Punjab needs to work cooperatively with India and Pakistan to better industrialize and develop its economy, and new transportation routes for example can facilitate the moving of new goods and people to new markets.

There are a number of other major issues. For example, Punjab has been partitioned many times and does not even have its own state capital or high court. These issues need to be resolved as a state capital and court system are part of the necessary institutional development of a final political arrangement with India.

But why should India negotiate with Punjab? The central government has not shown a major interest in decentralization or a renewed federalism. Well, times have changed. India even has a Sikh prime minister now. It's in Punjab's and India's mutual interest for social development and political peace to move forward.

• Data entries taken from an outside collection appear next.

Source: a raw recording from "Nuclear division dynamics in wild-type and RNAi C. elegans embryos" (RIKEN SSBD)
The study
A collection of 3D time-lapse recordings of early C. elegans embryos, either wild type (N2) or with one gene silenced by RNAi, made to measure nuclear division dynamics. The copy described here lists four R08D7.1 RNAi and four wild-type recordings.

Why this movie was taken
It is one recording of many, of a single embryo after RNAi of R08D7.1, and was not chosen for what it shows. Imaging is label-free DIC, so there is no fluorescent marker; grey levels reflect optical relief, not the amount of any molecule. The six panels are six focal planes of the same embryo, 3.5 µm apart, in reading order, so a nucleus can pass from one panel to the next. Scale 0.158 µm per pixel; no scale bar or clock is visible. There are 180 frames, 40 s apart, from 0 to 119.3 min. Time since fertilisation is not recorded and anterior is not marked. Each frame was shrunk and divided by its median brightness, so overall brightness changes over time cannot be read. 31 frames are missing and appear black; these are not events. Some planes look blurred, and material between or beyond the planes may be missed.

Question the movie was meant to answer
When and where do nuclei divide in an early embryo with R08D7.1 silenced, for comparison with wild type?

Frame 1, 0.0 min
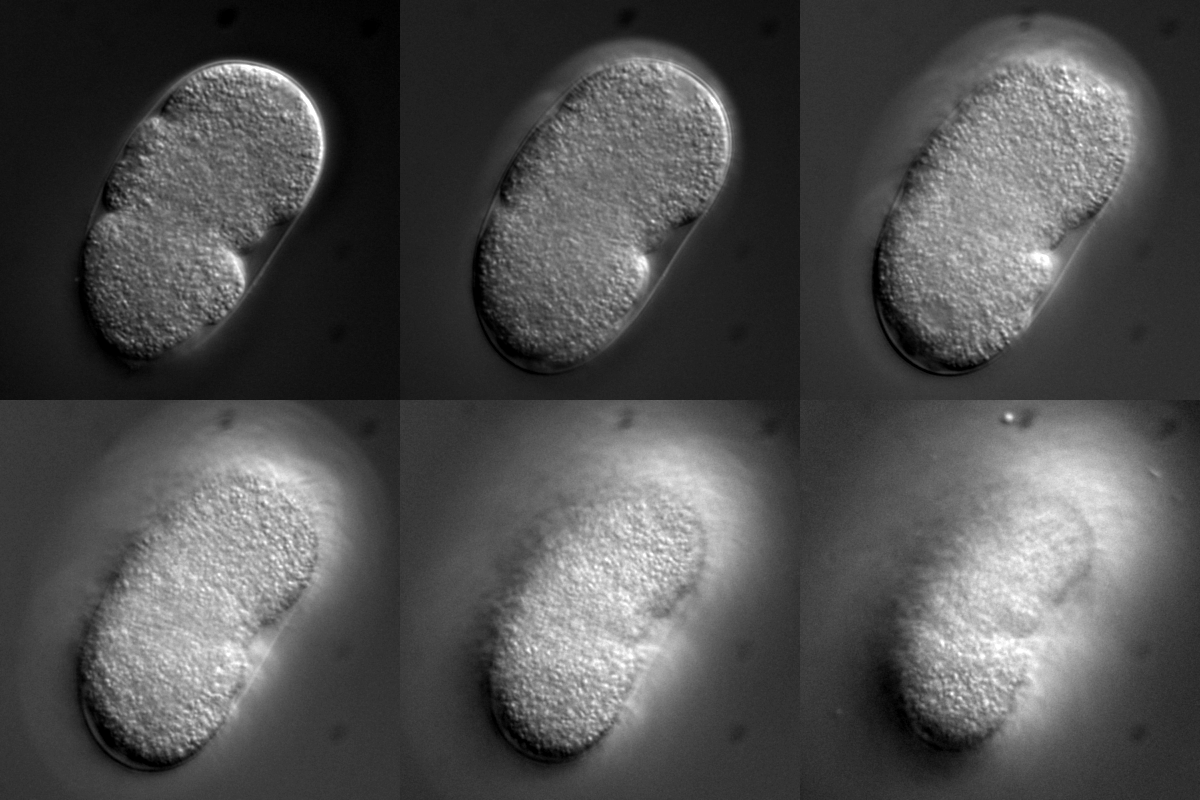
The system is a *C. elegans* zygote in its eggshell. Normally, sperm entry sets up the posterior end, and actomyosin in the cortex flows toward the anterior, ruffling the surface and often pinching in a temporary pseudocleavage furrow that then relaxes. The maternal pronucleus travels along microtubules to meet the paternal one, and a spindle shifted to the posterior divides the cell into a larger AB and a smaller P1, which then divide asynchronously. DIC shows nuclei as smooth discs because yolk granules and other organelles are excluded from them. The recording asks whether silencing R08D7.1 changes when and where these divisions happen. One embryo cannot settle that without the wild-type set.

The embryo is probably still one cell, in pseudocleavage. Deep indentations on opposite flanks narrow it, but granular cytoplasm continues between them with no complete membrane across. The upper pole ends in a smooth cap, and smaller cortical folds lie between that cap and the waist, as if a smooth posterior domain were still spreading toward the furrow. A faint clear patch just under the cap in the second plane could be the paternal pronucleus with its centrosomes. The small smooth disc near the lower pole, clearest in the third plane, would then be the maternal pronucleus and mark the anterior; the opposite polarity is not excluded. Early first cytokinesis could produce a similar waist, but no spindle is evident; relaxation of the furrow would confirm pseudocleavage.

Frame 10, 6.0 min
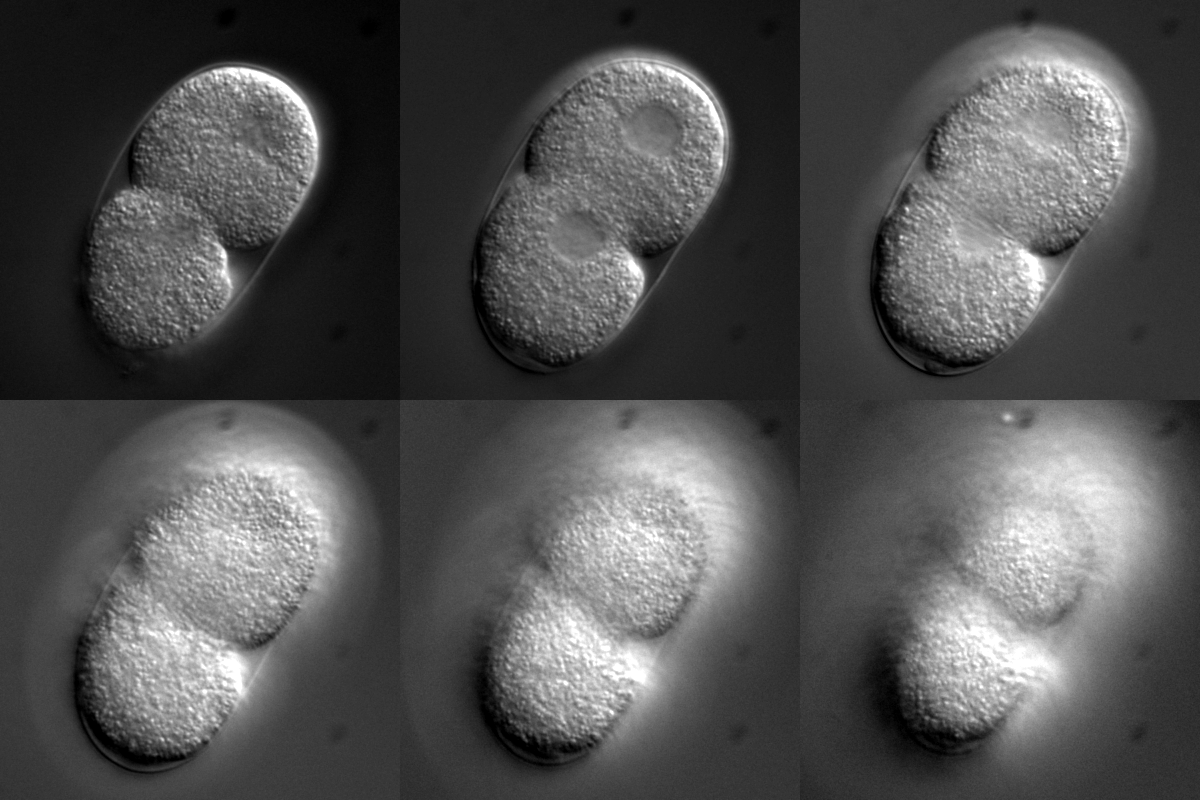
The zygote is most likely bringing its two pronuclei together while pseudocleavage is near its deepest. One pronucleus lies tucked under the cortex of the probable posterior pole at 2.7 min, then swells from about 5 to 9 µm and edges some 7 µm inward by 6.0. The other, first seen near the opposite pole, also swells to about 8 µm and travels some 13 µm to the waist. The longer journey suggests that this is the maternal pronucleus. In wild type, the paternal pronucleus and its asters move slowly forward while dynein draws the maternal pronucleus along their microtubules (PMC5838244); swelling reflects import through the nuclear envelope.

The smaller folds of the posterior half retreat toward the waist and are gone by 4.0 min, as expected if cortical flow carries contractile cortex anteriorly and leaves a smooth posterior. Cortical contraction has deepened the waist rather than relaxing it, and outer planes show two rounded lobes. In the plane containing both nuclei, however, granular cytoplasm still seems continuous across the neck. A completed first division with reforming AB and P1 nuclei is not excluded, but nuclei that first appear near opposite poles and converge argue against it. Pronuclear meeting would decide.

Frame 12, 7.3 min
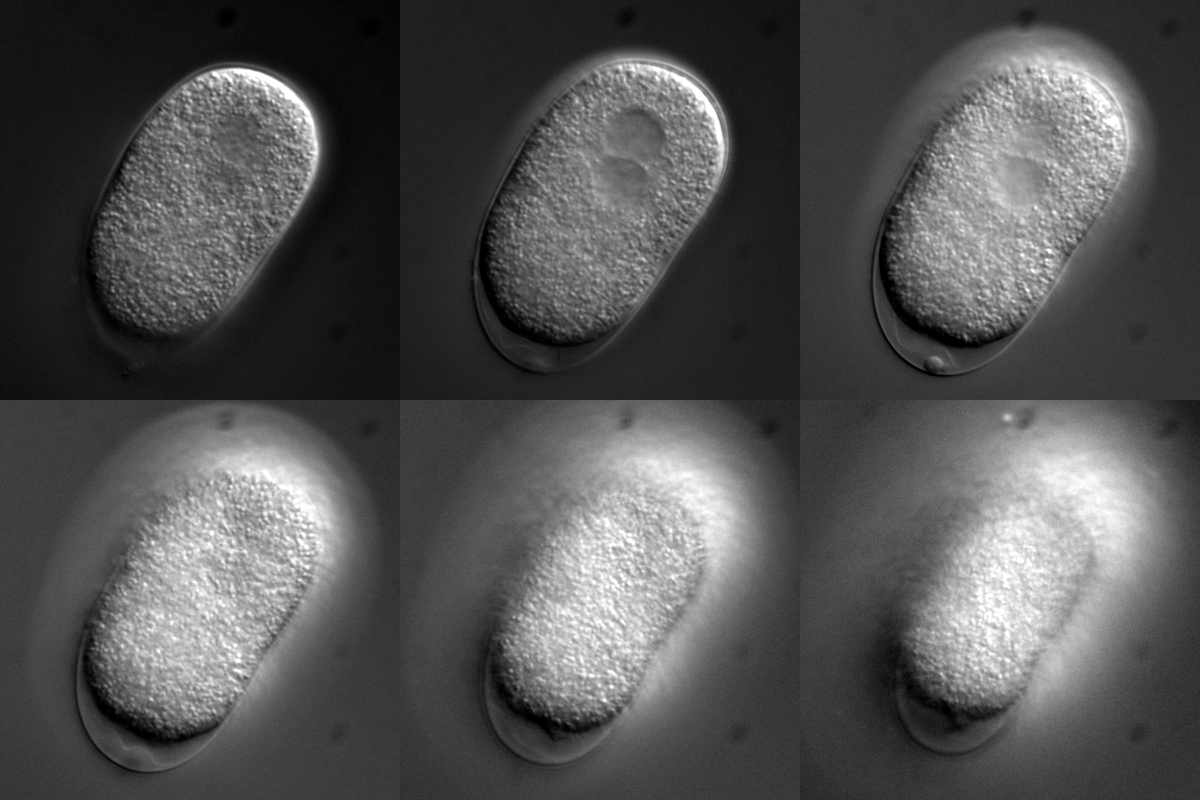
The two pronuclei have met and the zygote has relaxed its pseudocleavage furrow, so this is still one cell and completed cytokinesis is ruled out. The pronucleus at the waist crosses roughly 11 µm within 40 s and lies beside its nearly stationary partner by 6.7 min; at 7.3 min they press together with a flattened interface.

The long-distance traveller is therefore almost certainly the maternal pronucleus, and the pole beyond its partner is posterior. The meeting point, about 30% of egg length from that pole, fits wild type, and a small round body under the shell at the opposite pole could be a polar body. The late sprint suggests dynein reeling the maternal nucleus along paternal centrosomal microtubules; in wild type, too, the pronuclei speed up as they approach each other (PMC5838244).

The waist shallows by 6.7 min and is gone by 7.3 min, presumably as cortical actomyosin tension falls. The rounded cell also withdraws from the shell at its anterior pole. No migration defect is evident so far.

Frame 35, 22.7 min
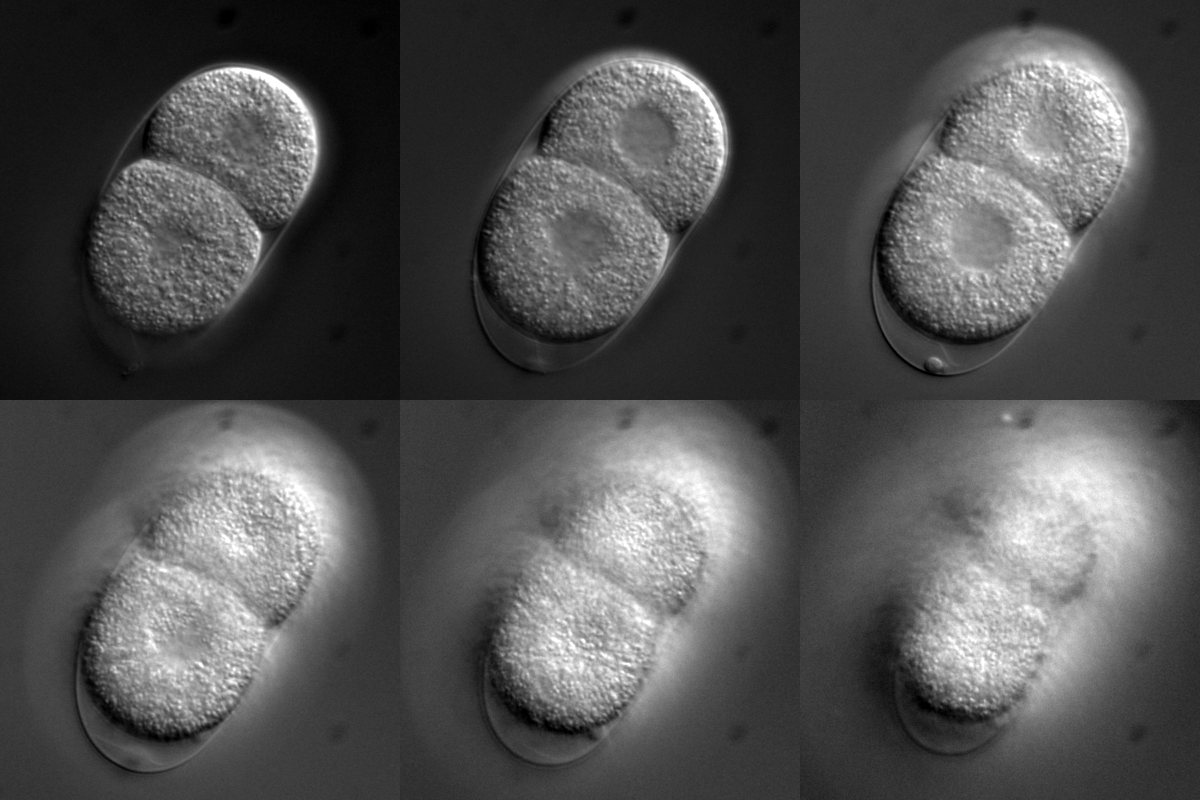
The zygote has completed its first mitosis asymmetrically and is now a two-cell embryo, with both daughters apparently in interphase. Between 7.3 and 9.3 min the joined pronuclei move to the cell centre and their common axis turns by roughly 60°, the centration and rotation that lines the two centrosomes up with the long axis; in wild type, microtubules and dynein drive both. Their outline fades between 10.0 and 11.3 min, consistent with envelope breakdown. By 13.3 min two clear zones, probably the spindle poles, lie along the long axis, one much closer to the posterior pole, and a furrow cuts in from both flanks, probably closed by an actomyosin ring. A boundary separates the cells by 15.3 min.

The anterior daughter is larger, so it is AB and the other is P1, which supports the polarity. The posteriorly shifted spindle explains the unequal cut.

Nuclei reform by 16.0 min and swell to roughly 9 µm by 22.7 min as nuclear import resumes, while shifting between planes. The flat interface also comes to bulge from AB into P1, as the cells round up. No first-division defect is evident; AB would normally enter mitosis before P1.

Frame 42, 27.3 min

Furthermore, Jawaharlal Nehru and Mohandas Gandhi both promised Sikhs a degree of self-determination and sovereignty. It's time for India to live up to its promises. In 1930, Nehru stated that "the brave Sikhs of Punjab are entitled to special considerations. I see nothing wrong in an area set up in the north of India wherein, the Sikhs can also experience the glow of freedom."

It is also important to note that both historically and legally that the leaders of Punjab never surrendered their territory to the British or India, to my knowledge. At partition the British simply handed over Punjab to India. Punjab at one time was a separate country prior to British colonial rule under Maharaja Ranjit Singh. Punjab is unceded territory, and the citizens of Punjab have a rightful claim for a final settlement agreement with the government of India. An agreement of this sort will only provide political stability in the region and settle historical wrongs.

However, renewed federalism for Punjab within India will have a huge practical and psychological benefit as well. The people of Punjab will feel more safe and secure in the development and protection of their land, culture, language, religion, religious shrines, and people. There is an important national healing that has to occur between the Sikhs and Punjabis and the rest of the citizens of India.

Giving each other the freedom and flexibility to develop each other's land, people, and society and live in harmony with each other cooperatively as part of a unified country would be one big step forward toward a final reconciliation.